▶ Action item: Retype exactly the lines below, beginning with the first and ending with the line where "Why this movie was taken" appears.

(Records from a dataset)
________

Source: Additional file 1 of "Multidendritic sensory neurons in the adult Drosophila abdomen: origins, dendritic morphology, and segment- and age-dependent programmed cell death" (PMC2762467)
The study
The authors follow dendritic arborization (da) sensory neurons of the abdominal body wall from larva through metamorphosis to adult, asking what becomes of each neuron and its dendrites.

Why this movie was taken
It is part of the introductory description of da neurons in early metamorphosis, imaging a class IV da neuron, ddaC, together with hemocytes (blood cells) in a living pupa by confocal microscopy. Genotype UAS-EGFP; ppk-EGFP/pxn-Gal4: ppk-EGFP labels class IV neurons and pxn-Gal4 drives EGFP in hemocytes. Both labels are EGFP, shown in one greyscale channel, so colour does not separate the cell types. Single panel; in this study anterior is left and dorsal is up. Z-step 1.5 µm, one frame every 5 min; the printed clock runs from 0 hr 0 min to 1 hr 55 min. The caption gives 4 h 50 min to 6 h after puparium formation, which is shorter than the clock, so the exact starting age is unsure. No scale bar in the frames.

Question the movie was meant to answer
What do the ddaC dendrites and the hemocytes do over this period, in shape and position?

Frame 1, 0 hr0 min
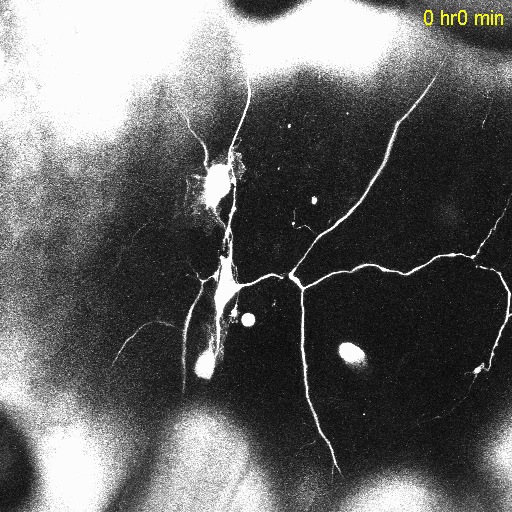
The system is a class IV sensory neuron, ddaC, sharing the pupal body wall with hemocytes, the fly's macrophage-like blood cells. In the larva, ddaC spreads a dense nociceptive arbor beneath the epidermis. From other work, ecdysone at pupariation drives ddaC to prune this arbor while its soma and axon survive: local cytoskeletal breakdown thins proximal dendrites, which are severed from about 4-6 h after puparium formation (PMC4634852). Epidermal cells, rather than hemocytes, are reported as the main phagocytes of the debris (PMC11267989). The movie follows how dendrites and hemocytes change together.

ddaC already appears to be pruning. Its angular soma still bears thick primary dendrites, but few fine side branches remain compared with a typical larval arbor. The main posterior dendrite narrows just before its major fork to a thin thread that still bridges the two sides, so this is a likely severing site but not yet a break. A narrow gap lies farther out.

With both cell types carrying EGFP, I identify hemocytes by shape. A large one dorsal to the soma spreads ruffled lamellae against a dendrite, and another probably sits ventrally, with processes along the neuron. Compact rounded cells nearby are probably less adherent hemocytes. Contact is clear, but engulfment is not yet shown. The diffuse surrounding glow is probably deeper tissue such as fat body.

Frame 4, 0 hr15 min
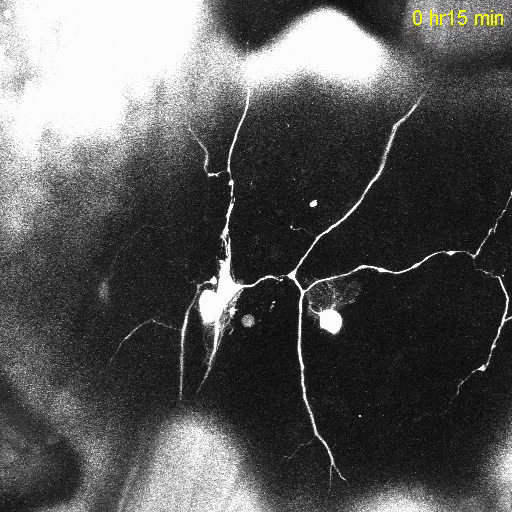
The hemocytes are actively patrolling ddaC while its main branches largely hold, so phagocyte movement is much faster here than dendrite loss. The dorsal hemocyte crawls down to the soma and the ventral one climbs up to it, then stretches across the anterior dendrite. By 15 min only one large body is distinct beside the soma. With five-minute sampling and a shared label, I cannot tell which cell it is.

The posterior hemocyte alternates between rounded and spread, and now fans a lamella into the dendritic fork. That corrects my "less adherent" label for this cell: its compact shape was transient. Probably actin-driven protrusion and retraction let these cells probe surfaces. The smaller disc posterior to the soma neither moves nor spreads, and it dims sharply at 15 min, so it may be a rounded cell or remnant rather than a crawling hemocyte.

Where the dorsal hemocyte left, the dorsal dendrite remains continuous and still carries its side branch, so contact alone did not cut it. The thread before the fork still joins soma side to fork, so the posterior dendrite is thinned but not severed. Farther out, beads and thread now show in the narrow gap of the far posterior branch, so that gap was probably also a very thin link. Engulfment is still not evident.

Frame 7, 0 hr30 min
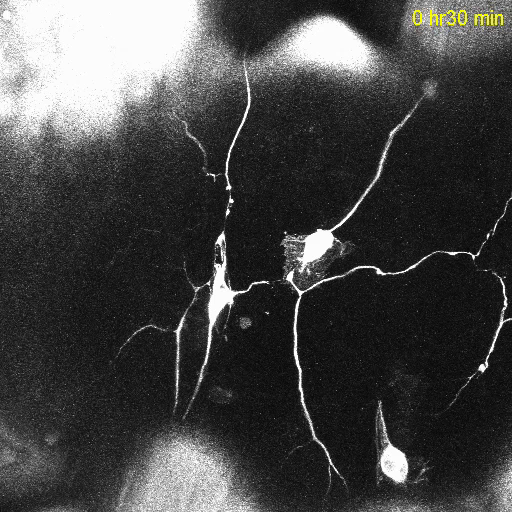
A hemocyte now appears to take up a small piece of debris beside ddaC. The cell at the fork probably crossed the posterior branch by 20 min, leaving that branch continuous, and spread over the dorsal-posterior dendrite. A bright loose fragment, unchanged for the first 15 min, sits at the rim of its lamella at 20 min and is gone from that place by 25 min, so uptake is likely. The short side twig beside it is only covered: its end bead still shows at the lamella's edge at 30 min. A stretch of the dorsal-posterior dendrite is no longer distinct at 30 min beneath the cell; the hemocyte may have damaged it, or may simply hide it.

The link before the fork is failing. From 20 min the thread dims and breaks into specks, and the thick soma-side part ends farther back. No hemocyte body lies on it as it thins, so local breakdown inside the neuron is probable, although a lamella reaches the fork end by 30 min. The dorsal dendrite is thinner and more beaded above the soma, probably from local cytoskeletal loss.

A hemocyte, probably the one beside the soma, moves down the ventral process, which is probably ddaC's axon, rounds up free of it, then fades, perhaps into deeper hemolymph. Another arrives from the ventral side.

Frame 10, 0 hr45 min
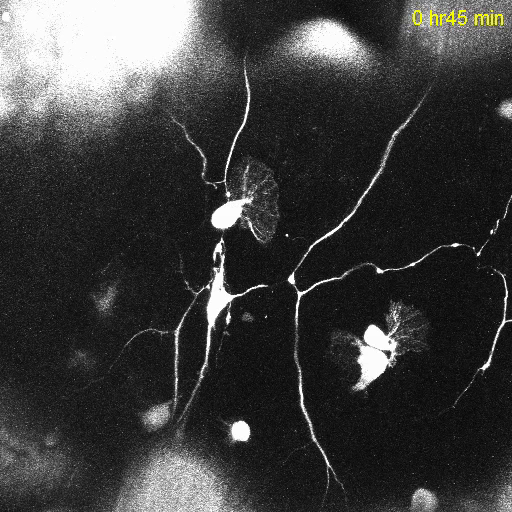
The hemocytes keep surveying ddaC, and most major shafts they touch survive. The fork hemocyte slides off the dorsal-posterior dendrite by 40 min, wraps a hooked process across the fork, and is gone at 45 min. Both posterior branches still join the fork, so the shaft I thought might be damaged was only hidden. The side twig also survives, as a thinner thread with its end bead. The site of the loose fragment, however, is bare now that the lamella has left, which strengthens the reading that this hemocyte took it up, although carrying it away would look the same.

A hemocyte appears against the ventral side of the soma, probably climbs past it by 40 min, and at 45 min sits on the beaded dorsal dendrite with a broad, probably actin-driven lamella. Whether it is removing the beads is unclear, because its body covers them; the side branch above remains attached.

The thread before the fork is down to background or nearly so by 40-45 min, so the posterior dendrite is now probably severed there. The thinning began before a hemocyte lay on the link, which favours weakening inside the neuron, but a lamella covered its fork end at 30-35 min as the last of it failed, so a mechanical contribution is possible. Two hemocytes now touch between the posterior branches; one is probably the fork cell. The ventral-posterior branch has begun to dim just beyond the fork.

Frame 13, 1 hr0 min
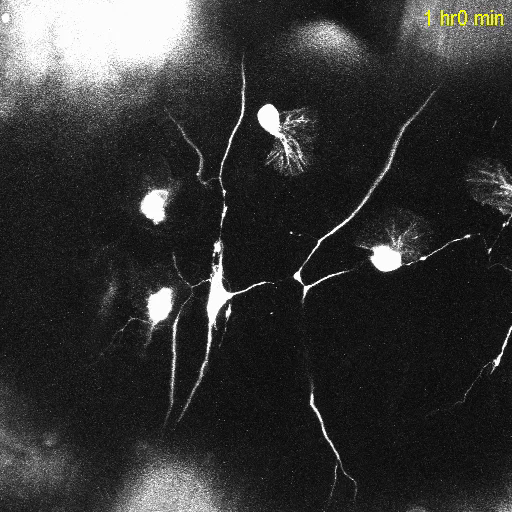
DdaC now appears to be losing continuity within shafts beyond the fork, while hemocytes keep moving along what remains. The ventral-posterior dendrite, already dim at 45 min, falls to a ghost thread between the fork and a distal piece that stays as bright as before. The posterior branch also dims some way beyond the fork. No hemocyte body sits on either stretch as it fades, so local cytoskeletal breakdown inside the neuron is possible. Body-wall tissue tilting out of the imaged depth could equally dim both: the deeper-tissue glow is falling steadily, so the sampled depth is probably changing.

The two touching hemocytes separate. One spreads over the far posterior node at 50-55 min; when uncovered at 1 hr, the node is joined to the shaft only by a thin bent thread, so contact may have weakened it. The other extends a lamella toward the dim posterior branch and by 1 hr settles on it, consistent with recruitment to weakened dendrite but possibly chance.

The dorsal hemocyte leaves the beaded dendrite by 50 min and crawls dorsally, exposing beads and a thin link still in place, so it did not clear them. Anteriorly, a hemocyte briefly reaches a thin twig, which persists, and another settles by the anterior side branch. Contact still does not mean engulfment.

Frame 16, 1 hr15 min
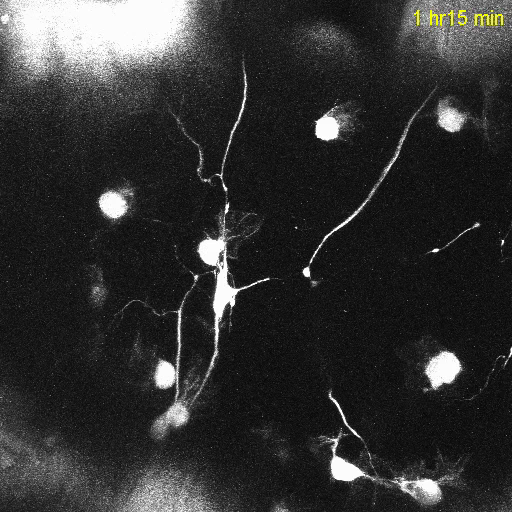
DdaC's posterior arbor is now shifting away from the soma as more of it drops from view. Since 45 min the soma-side stump has kept its length while the fork has moved posteriorly, so the severing gap is about 60% wider. The break came before most of this shift. In other work, pupal tissue movements tear weakened class IV dendrites (PMC9856751); here movement at least draws the cut ends apart.

The hemocyte on the posterior branch leaves by 1 hr 5 min, exposing a gap. The stub on the fork side then dims and shortens over ten minutes to a faint remnant, leaving an isolated beaded fragment farther out, whose thread to the far posterior node also disappears. Local breakdown inside the neuron would fit, and that hemocyte may have removed the stretch it covered. The ghost thread of the ventral-posterior branch has also almost gone. The dorsal-posterior branch stays bright, but it lies on the other side of the fork, so a local tilt out of the imaged depth remains possible.

Hemocytes reach the ventral-posterior branch's terminal twigs by 1 hr 10 min, and at 1 hr 15 min two hold them with joined processes. The piece was already moving posteriorly before they arrived, as was the posterior fragment, so tissue movement explains the shift without tugging; uptake is unproven.

The anterior hemocyte stretches toward the soma, then probably climbs onto the beaded dorsal dendrite. The side branch it left remains attached.

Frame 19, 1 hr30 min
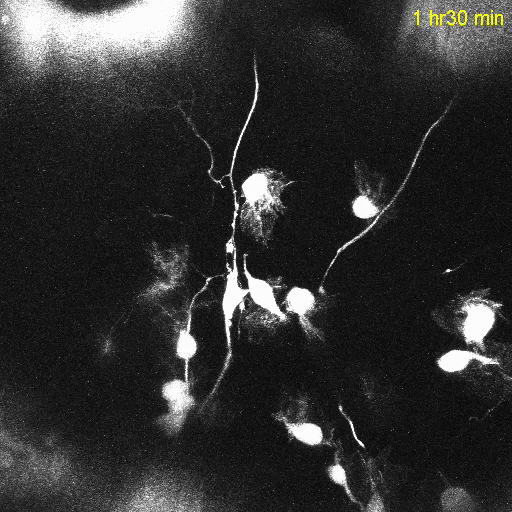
DdaC's severed pieces continue to deteriorate as hemocytes crowd in. The far posterior fragment, stable until 1 hr 20 min, shrinks over ten minutes to one bead and a thin thread. The bulb at the old fork dims at 25 min but is bright again at 30 min, so that dip was probably a change of depth rather than loss. The dorsal-posterior dendrite thins over the same ten minutes. A hemocyte sat on its middle at 20 min, one lay beside its lower part at 25 min and one touches it again at 30 min, so breakdown inside the cut dendrite and hemocyte attack are both possible; uptake by unlabelled epidermis is too. The ventral-posterior piece shows a gap once its two hemocytes leave, so they may have cut or removed part of it.

About ten hemocyte bodies are now distinct in the field, against two or three at 30 min. They gather around the soma, then occupy the severing gap at 1 hr 30 min: a spindle-shaped one covers the posterior stump and a rounder one approaches the fork end. These bodies arrive well after the break; whether they now eat the stump is hidden.

The anterior side branch shortens from its tip at 20-25 min and is no longer distinct at 30 min beneath spreading lamella. This weakens my claim that contact spares connected dendrite, although the dorsal side branch again survives a visit.

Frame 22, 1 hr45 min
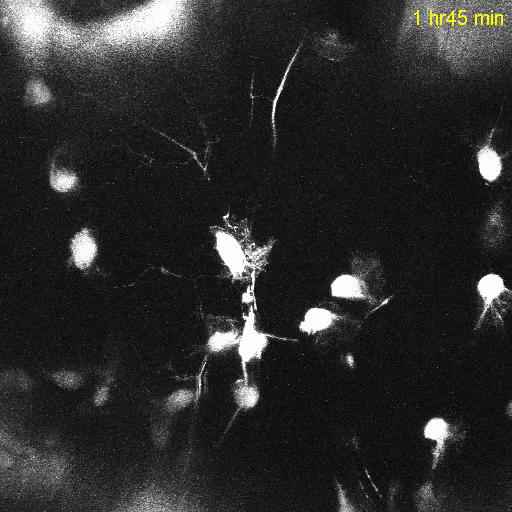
DdaC is now separating from most of its remaining arbor. The dorsal-posterior dendrite dims along its middle at 35 min, loses that stretch at 40 min and is a short piece at 45 min. Hemocytes had sat on this middle at 1 hr 20 min and touched it at 1 hr 30 min, so damage by them is as possible as breakdown within the cut dendrite, and the tissue is shifting too. A bead, blurred at 35 min and bright again at 45 min, now lies ventral to this dendrite's free end. It is probably what remains of the fork, which therefore dipped out of the imaged depth and has parted from the dorsal-posterior dendrite.

The dorsal shaft thins above its side branch by 40 min, before contact there. By 45 min a hemocyte spreads over that branch point, and bare gaps isolate both the distal shaft and the side branch. The side branch was still distinct at 40 min, so this hemocyte may have severed or eaten weakened dendrite; uptake is not visible.

The posterior stump is clear again at 45 min after its hemocytes move off, about as long as before, so they did not eat it.

The anterior dendrite ends in a free hook beside hemocyte lamella at 40 min, and a hemocyte fills that break at 45 min. The thin dorsal twig on it is still there at 40 min, while only a short stub is visible where its side branch left, so that branch was probably mostly lost.

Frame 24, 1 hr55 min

________

▶ Solution to the problem:
Source: Additional file 1 of "Multidendritic sensory neurons in the adult Drosophila abdomen: origins, dendritic morphology, and segment- and age-dependent programmed cell death" (PMC2762467)
The study
The authors follow dendritic arborization (da) sensory neurons of the abdominal body wall from larva through metamorphosis to adult, asking what becomes of each neuron and its dendrites.

Why this movie was taken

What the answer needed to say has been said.